The book is endowed with a great treasure of illustrations pointing out the finer nuances conveyed in text. The supremely knowledgable intellect of Carroll is apparent in every chapter, probing behind every single detail until it is clarified beyond an iota of vagueness. As the book includes subject matter of the author’s own research, a scholarly treatment is guaranteed and provided. There is also a good discussion about the religious concept of creation vis-à-vis evolution. The urgent need for modern society to implant the concepts of evolution to children, who are the promises of the future is very important. When the leaders of religious denominations are slowly veering around towards acceptance of evolution, at least in principle, time should not be lost in accepting it wholeheartedly. There are opponents on both sides of the divide, like the scientist Michael Behe opposing evolution (though with improper application of newly realized ideas) and theologians like John Haught, who are supporting it.

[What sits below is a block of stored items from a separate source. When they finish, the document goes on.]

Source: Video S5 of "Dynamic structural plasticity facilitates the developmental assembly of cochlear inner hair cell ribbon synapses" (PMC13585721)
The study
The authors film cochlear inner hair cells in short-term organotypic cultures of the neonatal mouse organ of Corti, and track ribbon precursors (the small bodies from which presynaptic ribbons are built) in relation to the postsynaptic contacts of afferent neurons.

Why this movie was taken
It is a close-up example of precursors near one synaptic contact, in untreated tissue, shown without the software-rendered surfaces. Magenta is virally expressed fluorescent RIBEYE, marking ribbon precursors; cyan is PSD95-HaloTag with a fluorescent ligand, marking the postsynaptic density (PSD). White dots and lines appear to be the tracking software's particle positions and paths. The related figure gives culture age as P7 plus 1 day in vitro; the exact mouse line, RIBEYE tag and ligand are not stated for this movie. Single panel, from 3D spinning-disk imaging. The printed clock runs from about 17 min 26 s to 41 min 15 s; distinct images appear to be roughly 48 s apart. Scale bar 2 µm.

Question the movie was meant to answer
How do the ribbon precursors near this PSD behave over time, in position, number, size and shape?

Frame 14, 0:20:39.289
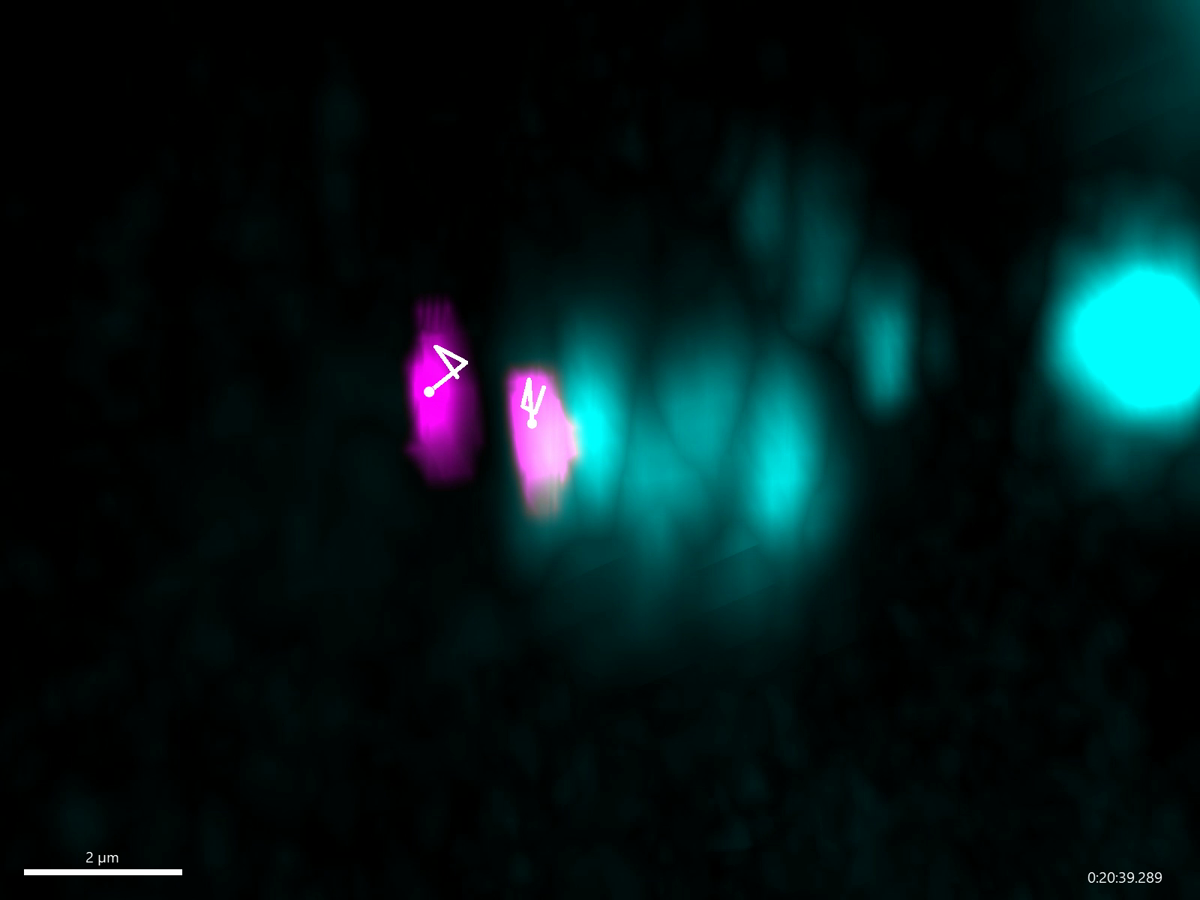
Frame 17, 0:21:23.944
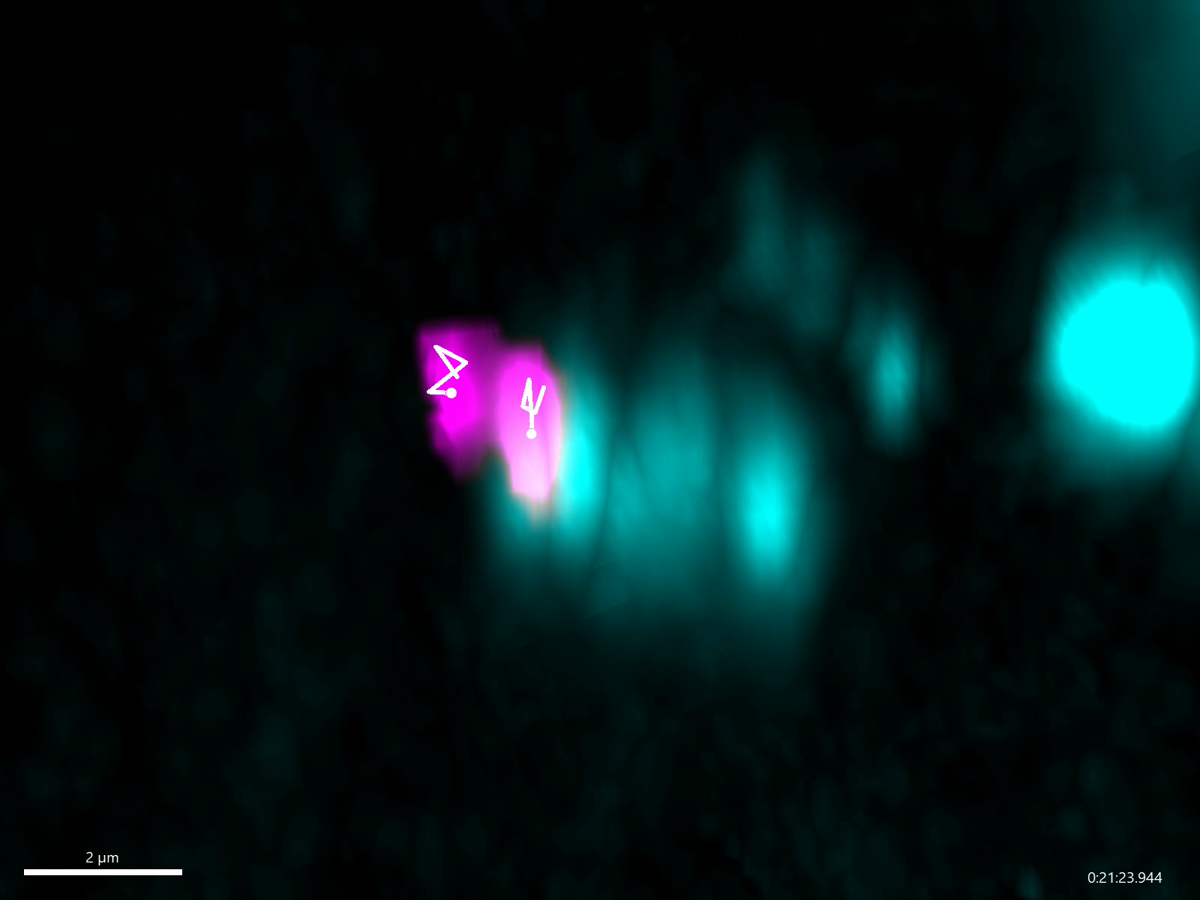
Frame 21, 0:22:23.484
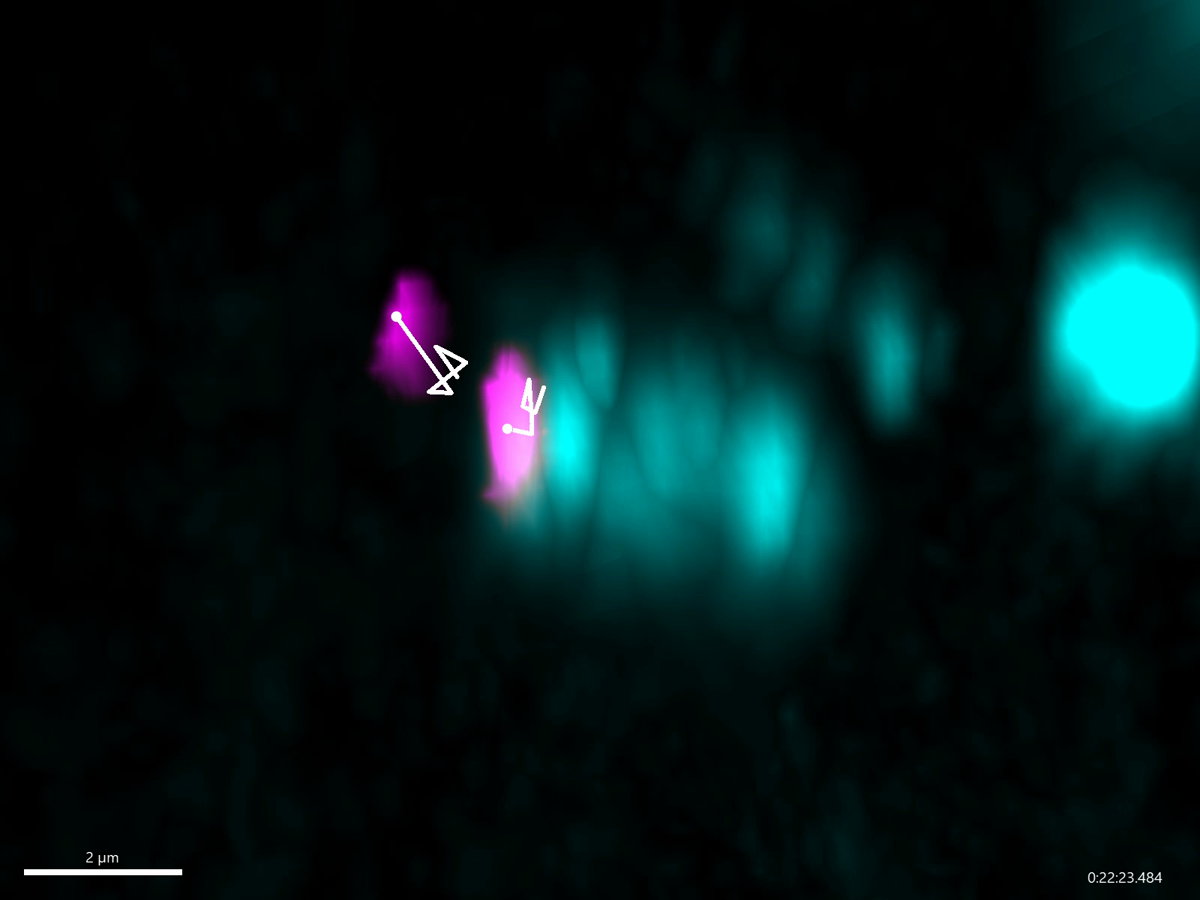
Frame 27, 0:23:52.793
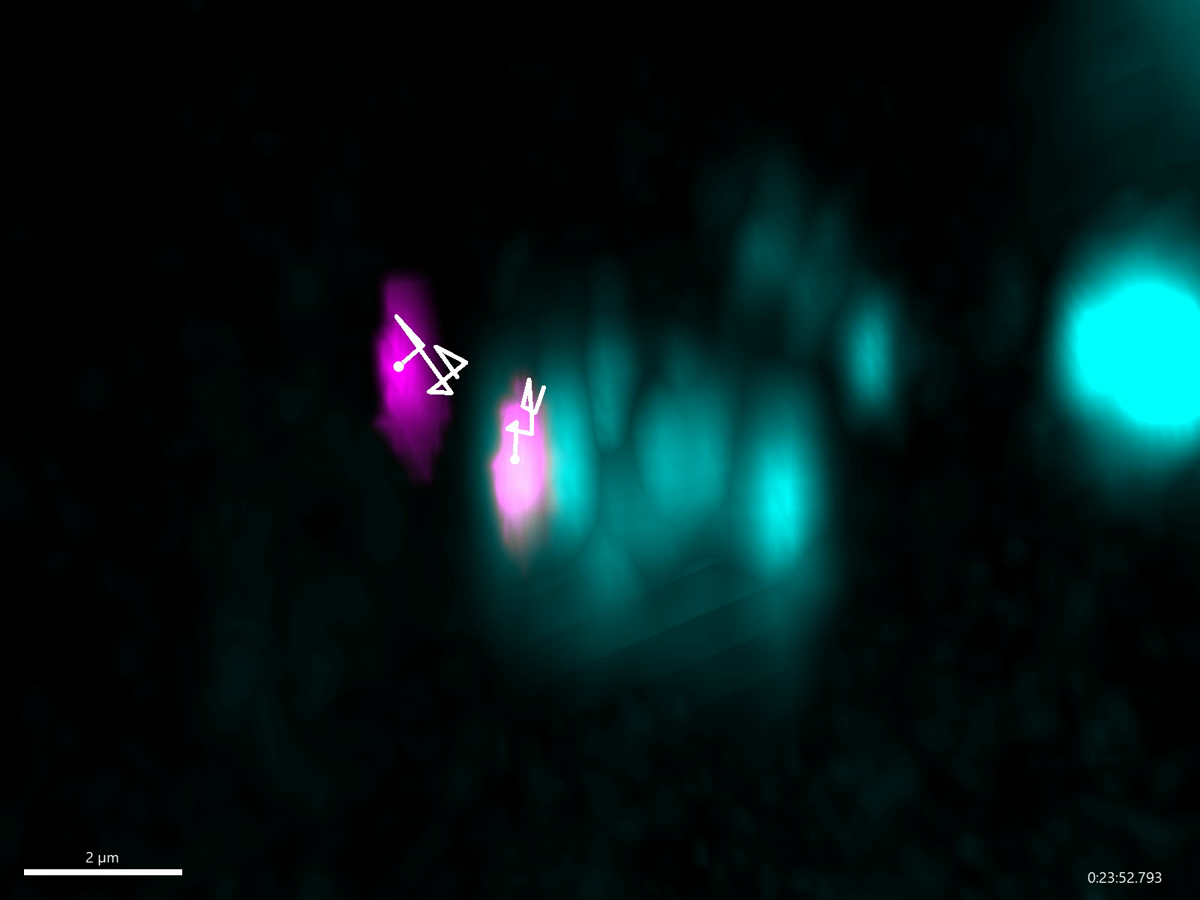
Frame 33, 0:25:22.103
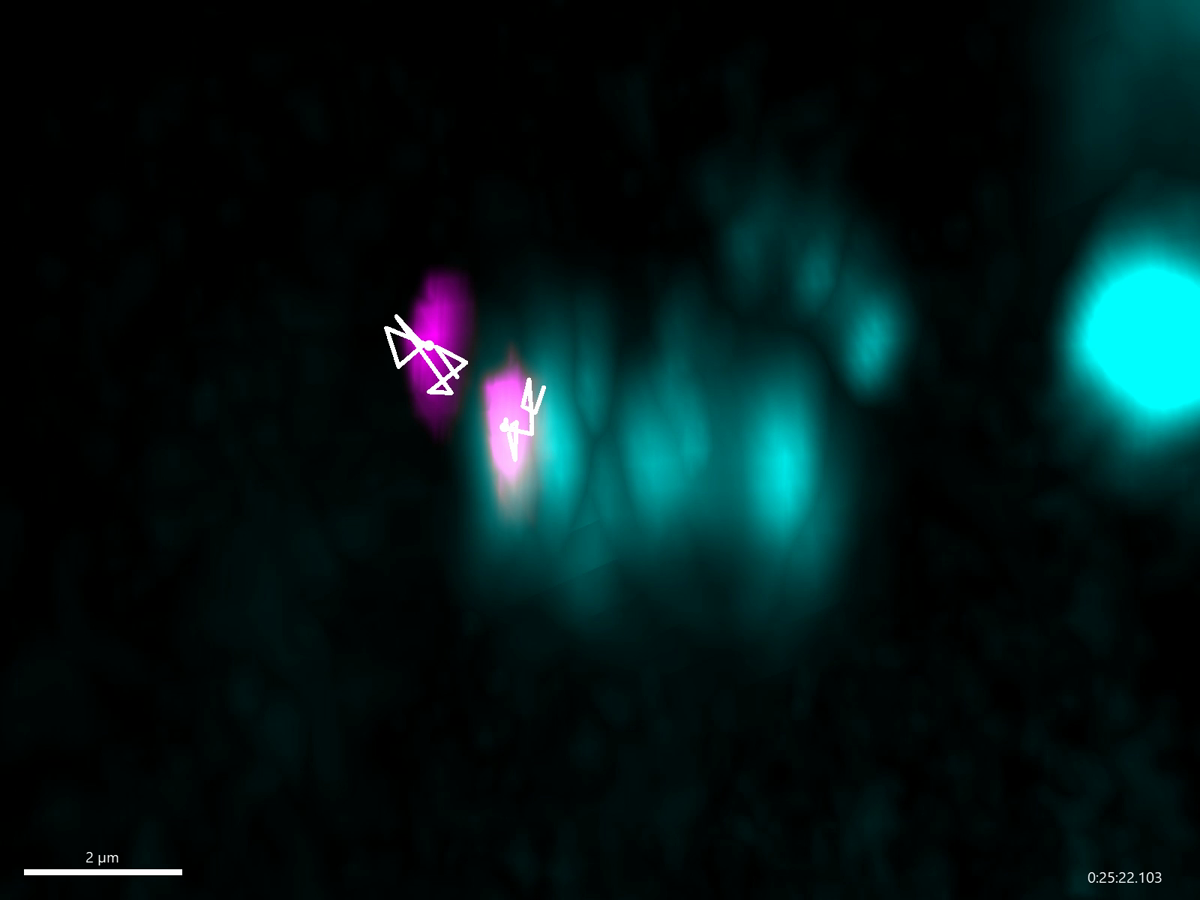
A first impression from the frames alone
Three reversible encounters come before one lasting union. Frames: the RIBEYE signals run together at 19:55, meet with a notch at 21:24, and are joined by a weak bridge at 27:06. Each time two separate bodies are seen again within about one to two images. After the fourth approach (31:04) the tracks converge by 31:49 and one body remains to 41:15. Known: precursors can both fuse and split in hair cells. Inference: contact may not be the limiting step. Fusion may need dwell time, correct alignment, a surface change or an anchored partner. The first merged signal looked nearly as continuous as the fourth but came apart, so proximity in this view does not predict the outcome. Optical overlap without contact remains possible for the early encounters.

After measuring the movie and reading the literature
Ribbon bodies blur together briefly before fusing
In one filmed pair, two ribbon-building bodies at a developing hearing synapse blurred together and separated three times before appearing as one body, but the images cannot show whether the early episodes were real contacts or two close bodies that the microscope could not resolve.

The tests that would decide this finding could not be run: no raw 3D stacks, no exchange assay, and only one union. The paper's Figure 3G, which plots this example, could not be opened. What follows concerns one pair.

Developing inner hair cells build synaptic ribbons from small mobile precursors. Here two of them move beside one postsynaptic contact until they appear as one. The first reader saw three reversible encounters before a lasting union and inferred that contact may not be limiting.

Unfortunately, the book is not enjoyable as the previous two titles from the same author mentioned above. This book uses complicated terminology and is unappealing to the ordinary reader. Sentences like “chordin is produced by cells around the dorsal lip of the blastopore” (p.99) does not help poor mortals like me. Regrettably, for once, Carroll seems to have rode in the path of scientific reporting instead of popular science. For biologists, or for those who have a background on the field, it may prove to be exceedingly worthwhile, but the targeted audience is not about to benefit from it. Even though the author claims that several ahas and wows are forthcoming as the readers move along the chapters, we can only surmise that the claim is a small embellishment on the actual state of being.

The book is strongly recommended for persons having a good background in biology and genetics.